__Activity__
Return every line from the one with "At the start" through the one with "Frame 5, 0.9 s", inclusive, exactly as it appears below.

[Recorded data Boundary: Start]

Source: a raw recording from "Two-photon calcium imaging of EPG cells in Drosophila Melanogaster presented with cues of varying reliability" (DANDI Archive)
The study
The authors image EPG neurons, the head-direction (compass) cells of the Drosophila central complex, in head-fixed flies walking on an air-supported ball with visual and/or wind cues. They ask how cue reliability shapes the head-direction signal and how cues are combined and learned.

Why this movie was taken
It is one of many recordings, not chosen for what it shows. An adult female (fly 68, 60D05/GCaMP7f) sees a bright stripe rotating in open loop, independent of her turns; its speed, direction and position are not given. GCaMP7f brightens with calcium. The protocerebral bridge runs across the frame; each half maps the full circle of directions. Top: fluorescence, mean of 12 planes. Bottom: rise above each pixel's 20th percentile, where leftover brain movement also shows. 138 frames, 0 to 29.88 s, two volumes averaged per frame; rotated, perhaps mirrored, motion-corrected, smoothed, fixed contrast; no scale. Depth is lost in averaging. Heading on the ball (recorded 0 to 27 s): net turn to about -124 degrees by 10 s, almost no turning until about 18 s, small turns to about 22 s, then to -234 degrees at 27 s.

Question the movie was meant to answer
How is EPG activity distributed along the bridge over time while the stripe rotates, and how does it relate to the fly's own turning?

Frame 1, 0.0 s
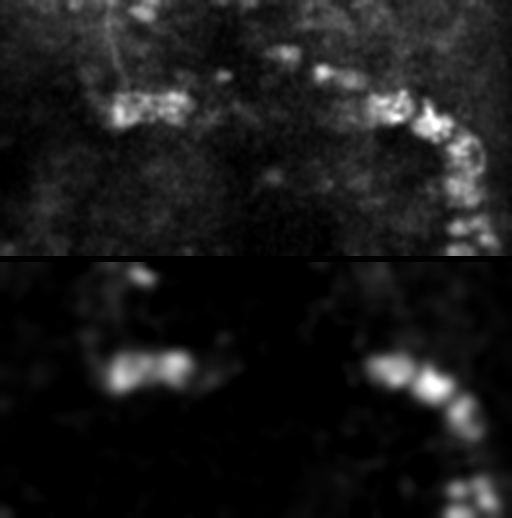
EPG neurons are the fly's compass cells. From other work, each has dendrites in one wedge of the ring-shaped ellipsoid body and sends an axon to a glomerulus in one half of the protocerebral bridge. Recurrent excitation and broad inhibition normally sustain a single activity bump on the ring, which appears in the bridge as two bumps, one per half [PMC9477501]. PEN neurons push the bump when the fly turns, while visual ring neurons tether it to landmarks through plastic inhibitory synapses. Here the stripe rotates regardless of her turns, so vision and self-motion can disagree, and bump movement may show which the compass follows.

At the start the network already holds a localized heading estimate. GCaMP7f reports raised calcium in two adjoining glomeruli in one half, and in a run of about three in the other, strongest in the middle one. Glomeruli between these groups, toward the midline, show almost no rise, consistent with inhibition confining the activity. The next glomerulus out from the longer run is visible in raw fluorescence but scarcely above its own baseline. Small spots beyond it, and one near a thin neurite above the opposite half, cannot be read as activity, because brain movement may have brought other structures into view. One frame cannot reveal which cue set this position.

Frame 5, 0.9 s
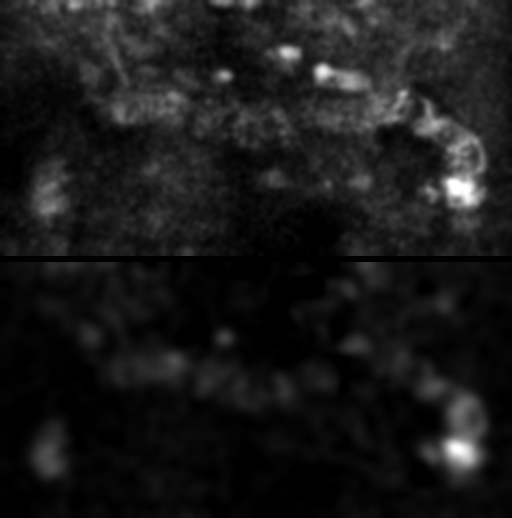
The compass bump is rotating: in the half with the longer run, GCaMP7f signal falls from the inner glomeruli outward while the outermost one switches on by 0.2 s and is the peak by 0.4 s, although brain movement at the very start may exaggerate that first step. In the other half, the original pair fades, weak signal spreads toward the midline, and an outer-end glomerulus lights up by 0.9 s. Both bumps therefore travel the same way along the bridge, one outward and one inward, with the latter wrapping to its outer end as expected when each half maps a full circle.

The peak moves about two glomeruli, roughly 100 degrees, in under a second. Fading calcium probably leaves a trailing tail, so broad inhibition may silence those cells sooner than GCaMP shows. The fly turns about 41 degrees in this first second, so PEN drive from her turn could contribute, but the bump travels more than twice as far. The stripe may supply the rest.

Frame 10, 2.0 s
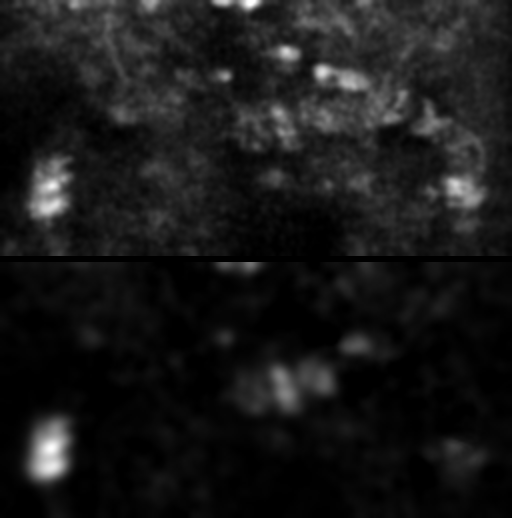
The compass bump completes its rotation across the seam in the bridge's map, then pauses. In the half where the outermost glomerulus led, GCaMP7f signal there falls from 1.1 s and is nearly gone by 2.0 s, while two glomeruli beside the midline rise together, clearly by 1.5 s. The opposite half loses its weak inner signal, and its outermost glomerulus becomes the strongest on the bridge. From other anatomical work, wedges of the ring project alternately to the two halves, offsetting their maps by 22.5 degrees [PMC9477501], so the outer glomerulus of one half maps between the two innermost of the other. This three-glomerulus pattern is thus a single position on the ring, not two competing bumps.

Fading and rising signals overlap around 1.3 s, as expected if neighbouring EPGs recruit each other and broad inhibition suppresses those left behind. The pattern then holds from 1.5 to 2.0 s. The bump advances a further 80 degrees or so while the fly's recorded heading changes by only about 2 degrees between 1 and 2 s, so her turning explains this leg poorly. Visual drive from the stripe is likelier, but without the stripe's position it cannot be credited outright.

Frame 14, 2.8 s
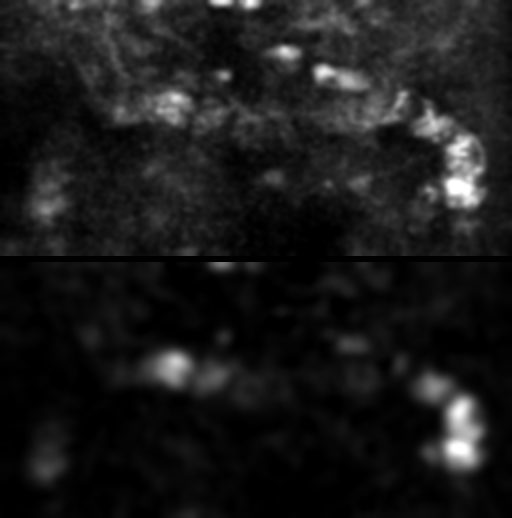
The compass bump reverses and heads back toward its starting position. In the half where the outermost glomerulus went dark earlier, EPG calcium returns there by 2.2 s, then in the next glomerulus inward by 2.6 s and a third by 2.8 s. In the opposite half, the outermost glomerulus fades while the peak passes the midline and settles a few glomeruli outward. Both bumps retrace the earlier route, again crossing the map's seam, so the halves still report one heading.

The outermost glomerulus stays bright as its inner neighbours ignite, so the bump widens. This probably combines new recruitment with slow calcium clearance, and stronger drive may explain the higher peaks.

The earlier pause was thus a turning point. The fly did not visibly turn back: her recorded heading moves about 11 degrees further in its first direction between 2 and 3 s, so PEN drive from a reversed turn is unlikely. A stripe rotating steadily in one direction, tracked one-to-one, cannot explain both movements either. A change in the stripe's direction, or a compass pushed one way by her turns and pulled the other by the visual cue, remain possible.

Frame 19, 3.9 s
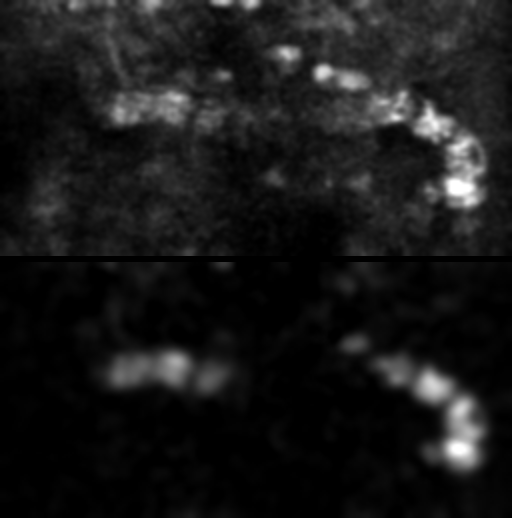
The compass bump finishes its return, overshoots slightly relative to where it ends, then edges back. In the half with the outermost glomerulus lit, EPG calcium falls there from 3.1 to 3.5 s while the third glomerulus inward becomes the peak and the fourth switches on. In the opposite half, the last outer-end signal disappears by 3.3 s and a glomerulus ignites just outward of the former peak. This is close to the starting position, but broader.

From 3.7 s the outermost glomerulus rebrightens as the third and fourth dim, and across the midline the innermost active glomerulus strengthens as the outer one weakens. This matched shift, probably less than one glomerulus, suggests the ring is moving one heading estimate rather than the halves fluctuating separately.

Slow calcium clearance cannot explain the rebrightening, so those cells are probably being driven again. A small turn by the fly, or competing visual and self-motion inputs, could cause both the rebound and the wide bump.

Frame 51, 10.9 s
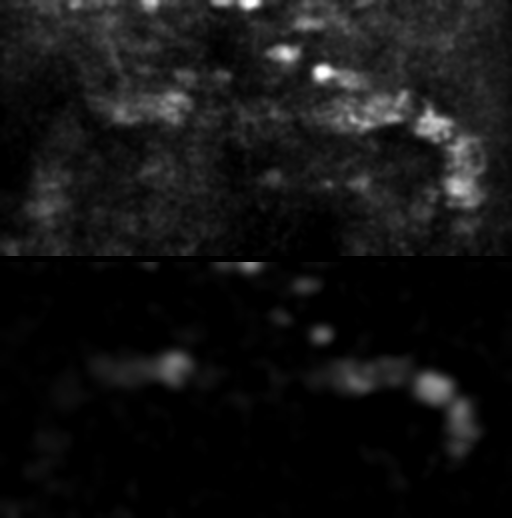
The compass bump makes a second swing, then starts to travel by another route. From 4.1 to 5.2 s EPG calcium again runs outward and across the map's seam, overshooting one glomerulus beyond the earlier pause, while the fly turns about 36 degrees between 4 and 5 s. It retreats, and by 6.1 s the first half's outermost glomerulus is bright again. Around 7.0 to 7.4 s that glomerulus fades while a separate group ignites partway along each half, with little activity at the seam between them, so the bump probably jumps rather than slides. It then moves back toward the seam, inward in one half and outward in the other, and from about 8.7 to 10.0 s rests there, narrow, in two glomeruli beside the midline and the opposite outermost one.

The bump dims until 10.5 s and, by 10.9 s, reappears several glomeruli away in both halves, near its starting position but weaker and broader than at 3.9 s. The fly has nearly stopped turning by about 8 to 10 s, so self-motion explains this move poorly. Visual input from the stripe probably pulls it, although spontaneous slippage is possible. Activity kindles on both sides of the new position at 10.7 s, so competing drives may have weakened the old bump before a new one won.

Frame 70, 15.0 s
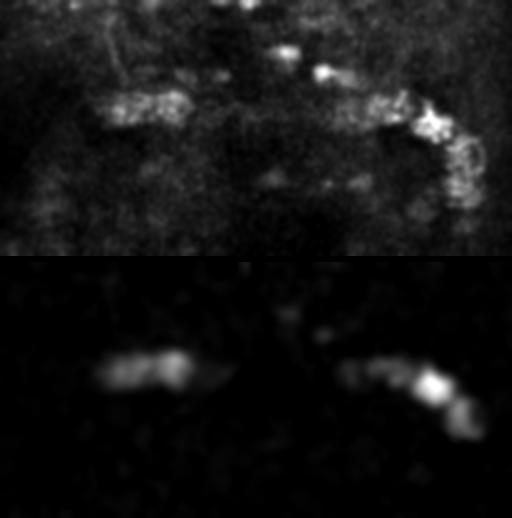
The compass sweeps around the ring while the fly barely turns, so the stripe or the network itself, rather than PEN drive from turning, is probably moving it. At 11.6 s the EPG bump is still broad and near its starting position. In one half calcium then passes inward through adjoining glomeruli, while the other half nearly empties at 12.2 s and then lights up toward its outer end. By 13.1 s the bump is compact at the familiar pause heading, two glomeruli beside the midline plus the opposite outermost one. This leg covers about 150 degrees in 1.8 s, near 85 degrees per second, through the inner glomeruli, the opposite side of the ring from the first swings. The bump holds to 13.7 s, then changes abruptly: by 14.2 s outer glomeruli ignite in one half while an inner group lingers, and by 14.6 to 15.0 s activity settles near the start, with a stronger peak than at 11.6 s.

The first leg is one bump sliding. The return looks like one group dying while another grows, so a reset to the old heading and a rapid completion of the circle both remain possible. Either way, the return happens without a turn back by the fly.

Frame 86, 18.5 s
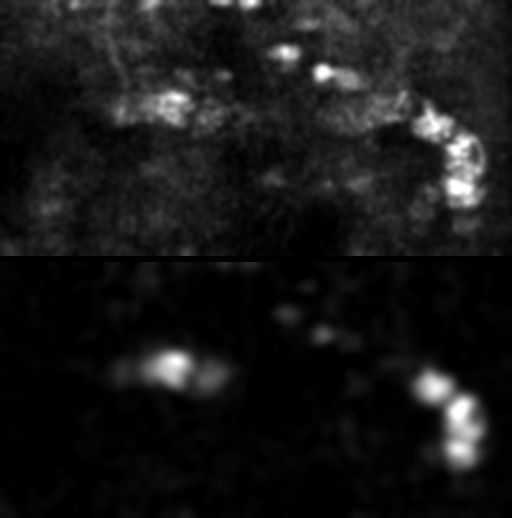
The compass bump makes an almost full circuit of the ring instead of swinging back, while the fly barely turns. EPG calcium spreads and weakens by 15.7 s. In the half with the stronger peak it then shifts to the inner glomeruli by 16.1 s and to the midline by 17.4 s, while the other half shifts outward to its outermost glomerulus. At 17.9 s the first half's outer end ignites alongside lingering inner signal. By 18.5 s its three outer glomeruli and a few inner glomeruli opposite are bright, with the rest nearly silent, as expected when inhibition restores a single bump.

The circuit averages about 90 degrees per second but is uneven: a smooth sweep near 85 degrees per second, a slower stretch at the seam, then a leap of about three glomeruli within a second. One-way movement without matching turns suggests the rotating stripe is pulling the bump through visual ring neurons, though spontaneous drift remains possible. Passing both familiar headings in a single circuit weakens the case for two favoured positions. Strength varies with heading, perhaps from uneven visual inhibition. The final peak is the brightest for several seconds although the recorded heading changes by only a degree or two, so forward walking or arousal, which are not recorded, may have raised the gain.

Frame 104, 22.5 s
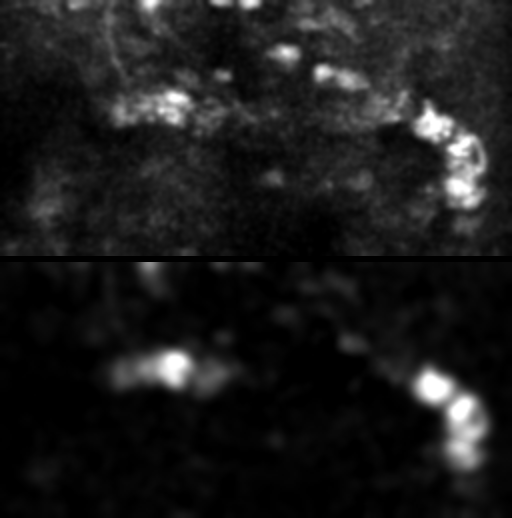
The compass bump swings out and back instead of completing another circuit. By 19.2 s EPG calcium still edges the way it was going, recruiting a fourth glomerulus inward in one half as the other half's activity spreads outward. It then reverses: by 19.8 s the first half's outermost glomerulus leads, and by 21.2 s the bump is across the map's seam, in the opposite outermost glomerulus with weaker midline activity. It retraces this path, and by 22.5 s is nearly where it was at 18.5 s. Calcium passes through adjoining glomeruli both ways, so one bump probably slid rather than being replaced.

The swing spans roughly three glomeruli, or 135 degrees, while the fly makes only small turns. A stripe turning steadily one way would not drive both legs, so PEN drive from those turns, a change in stripe direction, or slippage toward a favoured heading are all possible. This return to both headings partly revives the favoured-position idea. Calcium is again weakest in most glomeruli near the seam, consistent with uneven visual inhibition.

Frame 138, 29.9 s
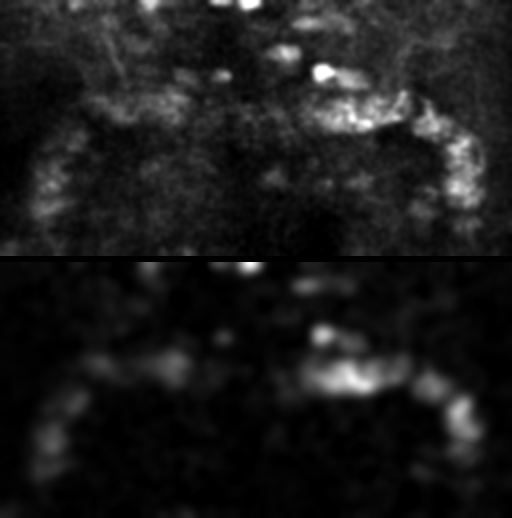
The compass makes one more full swing, then ends the movie with a divided heading signal. The EPG bump is strong near its usual start at 22.9 s, runs outward and across the map's seam, and from 24.6 to 25.3 s sits in the opposite outermost glomerulus and the pair beside the midline. It returns by 26.0 s, and by 27.5 s slides inward from the outer glomeruli in one half and outward in the other. The fly turns the same way during both legs, roughly 45 degrees while the bump goes out and 35 while it comes back, so the compass does not simply integrate her turns.

At 27.9 s calcium drops in both halves and the outermost glomerulus briefly leads again. Activity is broad and weak at 28.4 s, then gathers at the seam by 28.8 s. By 29.9 s one half has a strong inner and a weaker outer peak, and the other has weak activity along much of its length. Competing inputs are probably sustaining two headings before inhibition selects one, and slow calcium clearance may prolong the overlap.

The bump at 27.9 s is dimmer and broader than at nearly the same heading at 26.0 s, so uneven visual inhibition alone cannot explain its strength. A transition between headings or reduced walking drive is possible, but heading is unrecorded after 27 s.

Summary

[Recorded data Boundary: End]

__Finished exercise__
At the start the network already holds a localized heading estimate. GCaMP7f reports raised calcium in two adjoining glomeruli in one half, and in a run of about three in the other, strongest in the middle one. Glomeruli between these groups, toward the midline, show almost no rise, consistent with inhibition confining the activity. The next glomerulus out from the longer run is visible in raw fluorescence but scarcely above its own baseline. Small spots beyond it, and one near a thin neurite above the opposite half, cannot be read as activity, because brain movement may have brought other structures into view. One frame cannot reveal which cue set this position.

Frame 5, 0.9 s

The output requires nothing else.